# [DESCRIPTION OF THE TASK]
Word for word, please restate each record and pass over the pictures.

# [TASK INPUT]
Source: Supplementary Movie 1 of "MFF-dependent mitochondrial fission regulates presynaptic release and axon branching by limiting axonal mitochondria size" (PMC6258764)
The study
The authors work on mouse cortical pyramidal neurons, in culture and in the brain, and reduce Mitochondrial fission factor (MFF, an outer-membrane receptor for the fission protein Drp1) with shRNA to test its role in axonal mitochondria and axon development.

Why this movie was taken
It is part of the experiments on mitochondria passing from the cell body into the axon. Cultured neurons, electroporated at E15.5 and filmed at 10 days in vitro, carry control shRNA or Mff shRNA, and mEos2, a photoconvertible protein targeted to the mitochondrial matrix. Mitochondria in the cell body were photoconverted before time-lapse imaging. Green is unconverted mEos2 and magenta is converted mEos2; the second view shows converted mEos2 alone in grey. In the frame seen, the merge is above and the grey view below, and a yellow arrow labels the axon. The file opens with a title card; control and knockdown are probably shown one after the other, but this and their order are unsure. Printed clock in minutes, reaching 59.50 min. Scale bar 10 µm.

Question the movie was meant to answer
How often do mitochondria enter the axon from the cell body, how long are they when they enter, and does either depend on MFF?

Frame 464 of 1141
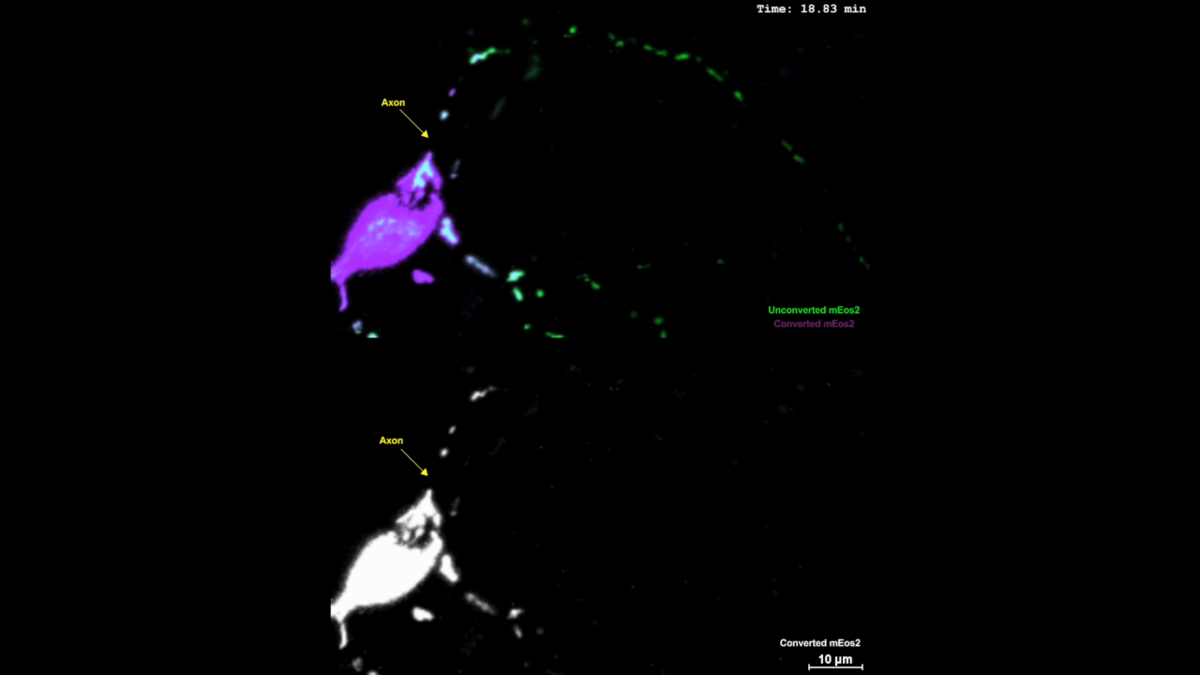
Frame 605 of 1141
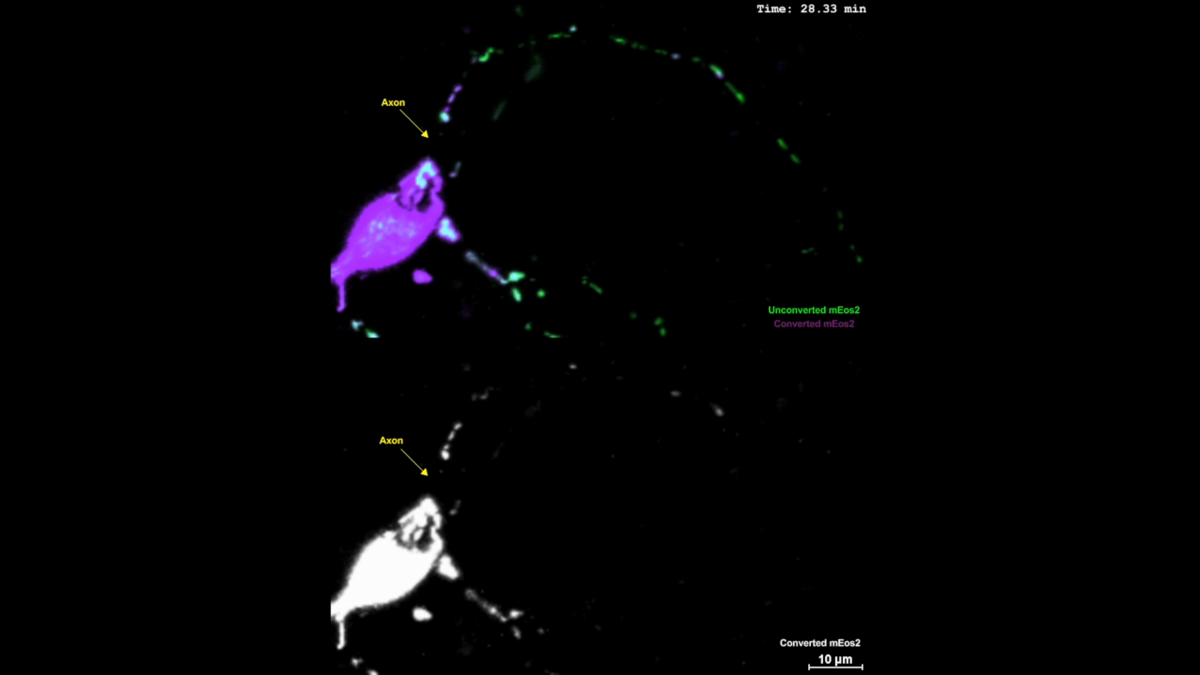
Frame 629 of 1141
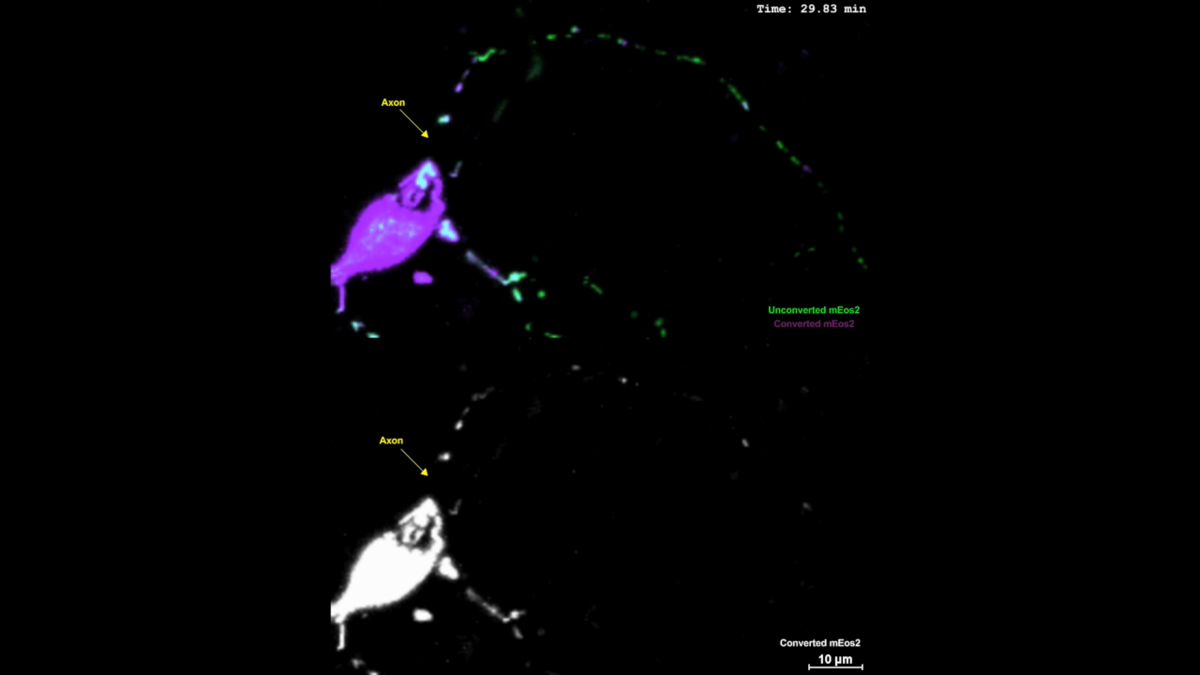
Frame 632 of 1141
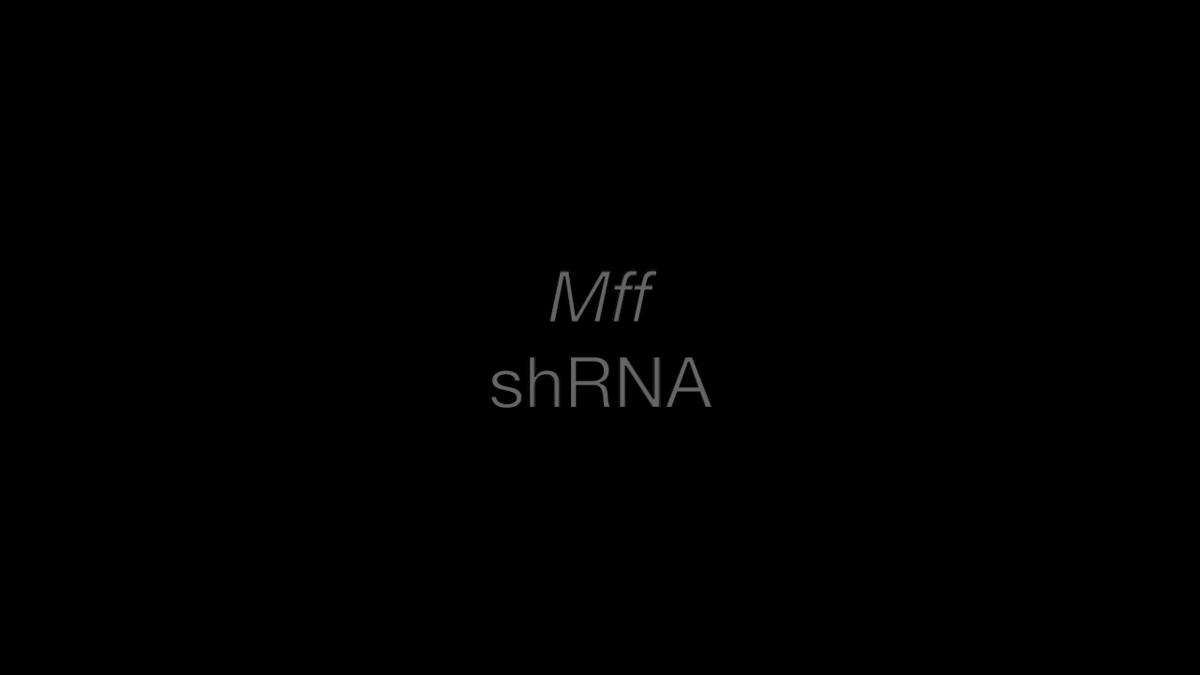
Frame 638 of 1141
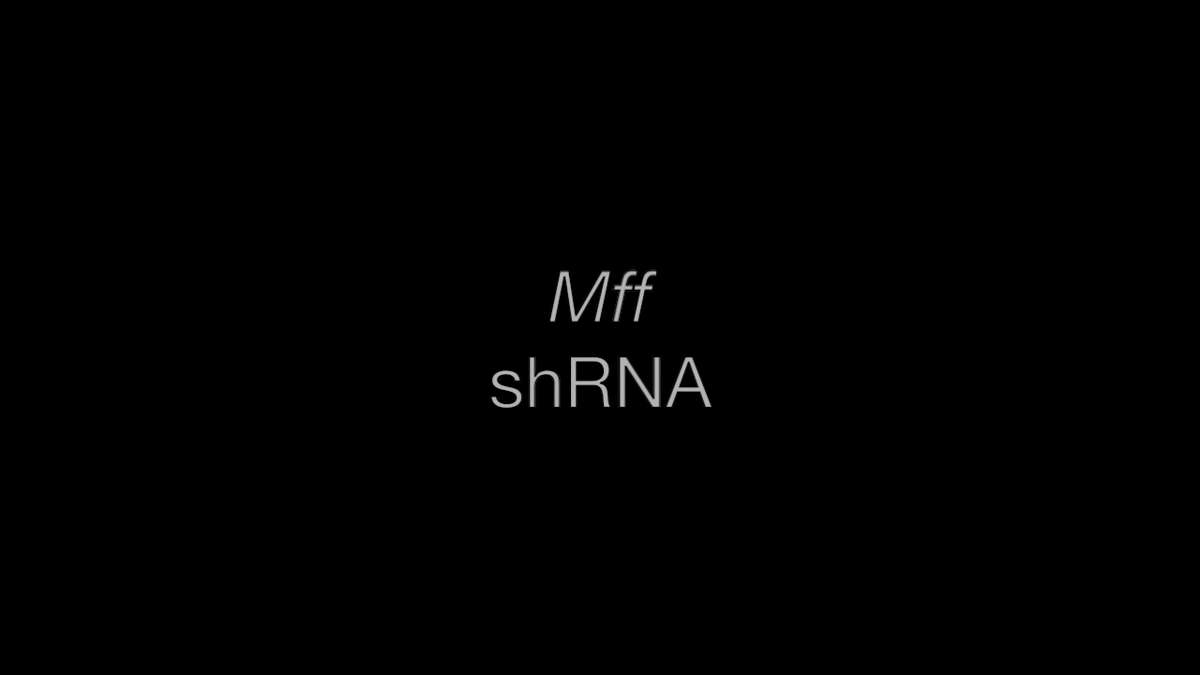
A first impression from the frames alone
When a moving mitochondrion separates, the leading part travels and the trailing part stays, with or without full MFF. Seen: in control, the first newcomer narrows and separates near 17.5 min; its front runs on while the rear stays put. In the knockdown, a long converted thread draws out at about 29.5-31 min and leaves a compact bright unit that remains for the rest of the movie. An earlier newcomer stretched into a thread, and a compact converted body remained at a resident as a dim thread moved on. Inference: kinesin pulling the front against an anchored rear may produce an asymmetric separation, giving one docked and one motile organelle, and may substitute for some MFF-dependent cutting. Motor-driven thinning of mitochondria is known elsewhere; a consistent front-moves, rear-docks outcome at axon entry is not covered by the background. Only three cases, and each could be two organelles travelling in tandem.

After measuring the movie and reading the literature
Entering mitochondria sometimes leave pieces in the axon
In two filmed neurons, three of five bright mitochondria followed out of the cell body left material parked in the axon while a front part travelled on, but the three cases differ in kind, one may be ordinary fusion with a resident, and the sample is too small to make a rule.

First, the limits. No motor, anchor, outer membrane or Drp1 was imaged, so the proposed mechanism is untested. There is one neuron per condition.

Of five bright mitochondria followed out of the cell body, three left material in the axon while a front part travelled on: one of two in control, two of three with Mff shRNA. The three are not one event seen three times.

In the control, a newcomer that had almost halted separates between frames 441 and 445. Its signal before was 11,814 (s.d. 997); the parts total 10,954 at first and 9,297 one frame later. The front soon joins the next resident, and the rear keeps its place until another newcomer reaches it near frame 611. This is probably fission, although a green mitochondrion passes just then and two abutting organelles remain possible.

In the knockdown near 29-31 min, a thread continuous with the soma detaches at its base, its rear moves several micrometres and rounds up, and a dim thread leaves ahead. The ball then stays, at stable brightness, almost to the end. Its rear travelled before it docked.

The third case is fusion followed by departure. An unconverted dot is already there; its converted signal rises from under 1,000 to about 11,000 and its green nearly doubles while a thread moves on. A later, compact newcomer crosses the same dot and leaves nothing.

Evidence against a rule: two of five newcomers left nothing; in the control resident cluster one piece goes outward and another runs back towards the soma, though several organelles may overlap there; in Movie 3 a knockdown thread passes a dot and both its ends move on. Movie 2 offers one further control case with one part leaving, with unknown soma side. Also, in a narrow axon the part that leaves outward from a halted partner must be the leading one.

The paper's text, where read, does not discuss this, but Supplementary Fig. 3c apparently shows the second event and Fig. 3b a similar control fission. The authors told reviewers that fission is certain only after two-colour fusion. Exchange between moving and stationary axonal mitochondria is known (PMC4705540; PMC8216566). The nearest paper, PMC10998583, shows force-drawn tubules separating from a body, strongly reduced by MFF knockdown, which argues against pulling as a bypass.

What remains is a small new setting for known behaviour: one direct knockdown case in which entry leaves a lasting compact resident. Faster imaging, an outer-membrane marker and a count of all entries would decide.

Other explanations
1. Two organelles in tandem or passing: A about 0.3 (two lobes earlier, a passage at the split, against over 2 min as one smooth body); B about 0.25 (looks continuous, but at 30 s sampling, and a pale tubule already lay at 500,301 px); C about 0.1 (lasting transfer, with a non-transferring passage as control).
2. No scission, only thinning to a matrix-poor bridge: about 0.2 for B; a matrix label cannot decide.
3. A general rule, front travels and rear docks, from kinesin against an anchor: about 0.12. Against: 2 of 5 newcomers left nothing, the rear moved in B, C started from a resident, a piece of the control cluster ran retrograde, and in Movie 3 both thread ends moved on.
4. Display artefact: under 0.05; duplicates removed and bodies persist, though saturation makes intensity fractions in B and C approximate.

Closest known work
Nearest: PMC10998583 (opened). A thin tubule is pulled from a mitochondrial body by tensile force and disconnects; 6-14% of spontaneous fissions. Same: a bulky body and a departing thin tubule (Event B). Different: the experiments read are in COS-7 cells, not axon entry; MFF knockdown cut force-triggered fission to 4.5 from 46.2 (x10^-3 per min per µm2), against the idea that pulling bypasses MFF.
PMC4705540 (opened): Drosophila axons; 27 of 35 fusion/fission events were between stationary and moving mitochondria, including combined fusion and fission. Same class as C, partly A; different: not at entry, no statement on which product moves in the passages read.
PMC8216566 (opened): model of exchange between motile and stationary axonal mitochondria by kiss-and-run or by stopping and restarting. Same concept as C; theory.
PMC7478960 (opened): KIF5B-driven tubulation, described as independent of fission and fusion. Same: motor-drawn tubules; different: extension in networks, no docking.
PMC3359327 (abstract only): fusion-then-fission in HeLa and MEF.
PMC6258764 (source, opened).
Left as new: only the setting, a somatic mitochondrion leaving a compact resident as it enters the axon under Mff shRNA (2 of 3 bright newcomers, one neuron).

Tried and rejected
Treating the three cases as one class: rejected, C adds signal to a pre-existing resident and B's rear moved. Overlap only for C: rejected by the non-transferring passage. Duplicated frames: removed, events persist. The control cluster as a clean refutation: weakened after viewing every distinct frame from 455 to 511, because it may hold several organelles. Kymographs as the sole test: the control path has a gap at about 39-46 µm, so components and raw frames were used. The component table for C also picked up on-screen text; only entries on the axon were used. Whether B's ball absorbed the earlier tubule: green/converted ratio 0.25, against 0.28 for a soma stub and about 0.6-0.9 for the tubule, gives no clear sign, and saturation leaves it open. Count of faint entries and of all resident separations: not made.

# [ANSWER SPACE]
Source: Supplementary Movie 1 of "MFF-dependent mitochondrial fission regulates presynaptic release and axon branching by limiting axonal mitochondria size" (PMC6258764)
The study
The authors work on mouse cortical pyramidal neurons, in culture and in the brain, and reduce Mitochondrial fission factor (MFF, an outer-membrane receptor for the fission protein Drp1) with shRNA to test its role in axonal mitochondria and axon development.

Why this movie was taken
It is part of the experiments on mitochondria passing from the cell body into the axon. Cultured neurons, electroporated at E15.5 and filmed at 10 days in vitro, carry control shRNA or Mff shRNA, and mEos2, a photoconvertible protein targeted to the mitochondrial matrix. Mitochondria in the cell body were photoconverted before time-lapse imaging. Green is unconverted mEos2 and magenta is converted mEos2; the second view shows converted mEos2 alone in grey. In the frame seen, the merge is above and the grey view below, and a yellow arrow labels the axon. The file opens with a title card; control and knockdown are probably shown one after the other, but this and their order are unsure. Printed clock in minutes, reaching 59.50 min. Scale bar 10 µm.

Question the movie was meant to answer
How often do mitochondria enter the axon from the cell body, how long are they when they enter, and does either depend on MFF?

Frame 464 of 1141
Frame 605 of 1141
Frame 629 of 1141
Frame 632 of 1141
Frame 638 of 1141
A first impression from the frames alone
When a moving mitochondrion separates, the leading part travels and the trailing part stays, with or without full MFF. Seen: in control, the first newcomer narrows and separates near 17.5 min; its front runs on while the rear stays put. In the knockdown, a long converted thread draws out at about 29.5-31 min and leaves a compact bright unit that remains for the rest of the movie. An earlier newcomer stretched into a thread, and a compact converted body remained at a resident as a dim thread moved on. Inference: kinesin pulling the front against an anchored rear may produce an asymmetric separation, giving one docked and one motile organelle, and may substitute for some MFF-dependent cutting. Motor-driven thinning of mitochondria is known elsewhere; a consistent front-moves, rear-docks outcome at axon entry is not covered by the background. Only three cases, and each could be two organelles travelling in tandem.

After measuring the movie and reading the literature
Entering mitochondria sometimes leave pieces in the axon
In two filmed neurons, three of five bright mitochondria followed out of the cell body left material parked in the axon while a front part travelled on, but the three cases differ in kind, one may be ordinary fusion with a resident, and the sample is too small to make a rule.

First, the limits. No motor, anchor, outer membrane or Drp1 was imaged, so the proposed mechanism is untested. There is one neuron per condition.

Of five bright mitochondria followed out of the cell body, three left material in the axon while a front part travelled on: one of two in control, two of three with Mff shRNA. The three are not one event seen three times.

In the control, a newcomer that had almost halted separates between frames 441 and 445. Its signal before was 11,814 (s.d. 997); the parts total 10,954 at first and 9,297 one frame later. The front soon joins the next resident, and the rear keeps its place until another newcomer reaches it near frame 611. This is probably fission, although a green mitochondrion passes just then and two abutting organelles remain possible.

In the knockdown near 29-31 min, a thread continuous with the soma detaches at its base, its rear moves several micrometres and rounds up, and a dim thread leaves ahead. The ball then stays, at stable brightness, almost to the end. Its rear travelled before it docked.

The third case is fusion followed by departure. An unconverted dot is already there; its converted signal rises from under 1,000 to about 11,000 and its green nearly doubles while a thread moves on. A later, compact newcomer crosses the same dot and leaves nothing.

Evidence against a rule: two of five newcomers left nothing; in the control resident cluster one piece goes outward and another runs back towards the soma, though several organelles may overlap there; in Movie 3 a knockdown thread passes a dot and both its ends move on. Movie 2 offers one further control case with one part leaving, with unknown soma side. Also, in a narrow axon the part that leaves outward from a halted partner must be the leading one.

The paper's text, where read, does not discuss this, but Supplementary Fig. 3c apparently shows the second event and Fig. 3b a similar control fission. The authors told reviewers that fission is certain only after two-colour fusion. Exchange between moving and stationary axonal mitochondria is known (PMC4705540; PMC8216566). The nearest paper, PMC10998583, shows force-drawn tubules separating from a body, strongly reduced by MFF knockdown, which argues against pulling as a bypass.

What remains is a small new setting for known behaviour: one direct knockdown case in which entry leaves a lasting compact resident. Faster imaging, an outer-membrane marker and a count of all entries would decide.

Other explanations
1. Two organelles in tandem or passing: A about 0.3 (two lobes earlier, a passage at the split, against over 2 min as one smooth body); B about 0.25 (looks continuous, but at 30 s sampling, and a pale tubule already lay at 500,301 px); C about 0.1 (lasting transfer, with a non-transferring passage as control).
2. No scission, only thinning to a matrix-poor bridge: about 0.2 for B; a matrix label cannot decide.
3. A general rule, front travels and rear docks, from kinesin against an anchor: about 0.12. Against: 2 of 5 newcomers left nothing, the rear moved in B, C started from a resident, a piece of the control cluster ran retrograde, and in Movie 3 both thread ends moved on.
4. Display artefact: under 0.05; duplicates removed and bodies persist, though saturation makes intensity fractions in B and C approximate.

Closest known work
Nearest: PMC10998583 (opened). A thin tubule is pulled from a mitochondrial body by tensile force and disconnects; 6-14% of spontaneous fissions. Same: a bulky body and a departing thin tubule (Event B). Different: the experiments read are in COS-7 cells, not axon entry; MFF knockdown cut force-triggered fission to 4.5 from 46.2 (x10^-3 per min per µm2), against the idea that pulling bypasses MFF.
PMC4705540 (opened): Drosophila axons; 27 of 35 fusion/fission events were between stationary and moving mitochondria, including combined fusion and fission. Same class as C, partly A; different: not at entry, no statement on which product moves in the passages read.
PMC8216566 (opened): model of exchange between motile and stationary axonal mitochondria by kiss-and-run or by stopping and restarting. Same concept as C; theory.
PMC7478960 (opened): KIF5B-driven tubulation, described as independent of fission and fusion. Same: motor-drawn tubules; different: extension in networks, no docking.
PMC3359327 (abstract only): fusion-then-fission in HeLa and MEF.
PMC6258764 (source, opened).
Left as new: only the setting, a somatic mitochondrion leaving a compact resident as it enters the axon under Mff shRNA (2 of 3 bright newcomers, one neuron).

Tried and rejected
Treating the three cases as one class: rejected, C adds signal to a pre-existing resident and B's rear moved. Overlap only for C: rejected by the non-transferring passage. Duplicated frames: removed, events persist. The control cluster as a clean refutation: weakened after viewing every distinct frame from 455 to 511, because it may hold several organelles. Kymographs as the sole test: the control path has a gap at about 39-46 µm, so components and raw frames were used. The component table for C also picked up on-screen text; only entries on the axon were used. Whether B's ball absorbed the earlier tubule: green/converted ratio 0.25, against 0.28 for a soma stub and about 0.6-0.9 for the tubule, gives no clear sign, and saturation leaves it open. Count of faint entries and of all resident separations: not made.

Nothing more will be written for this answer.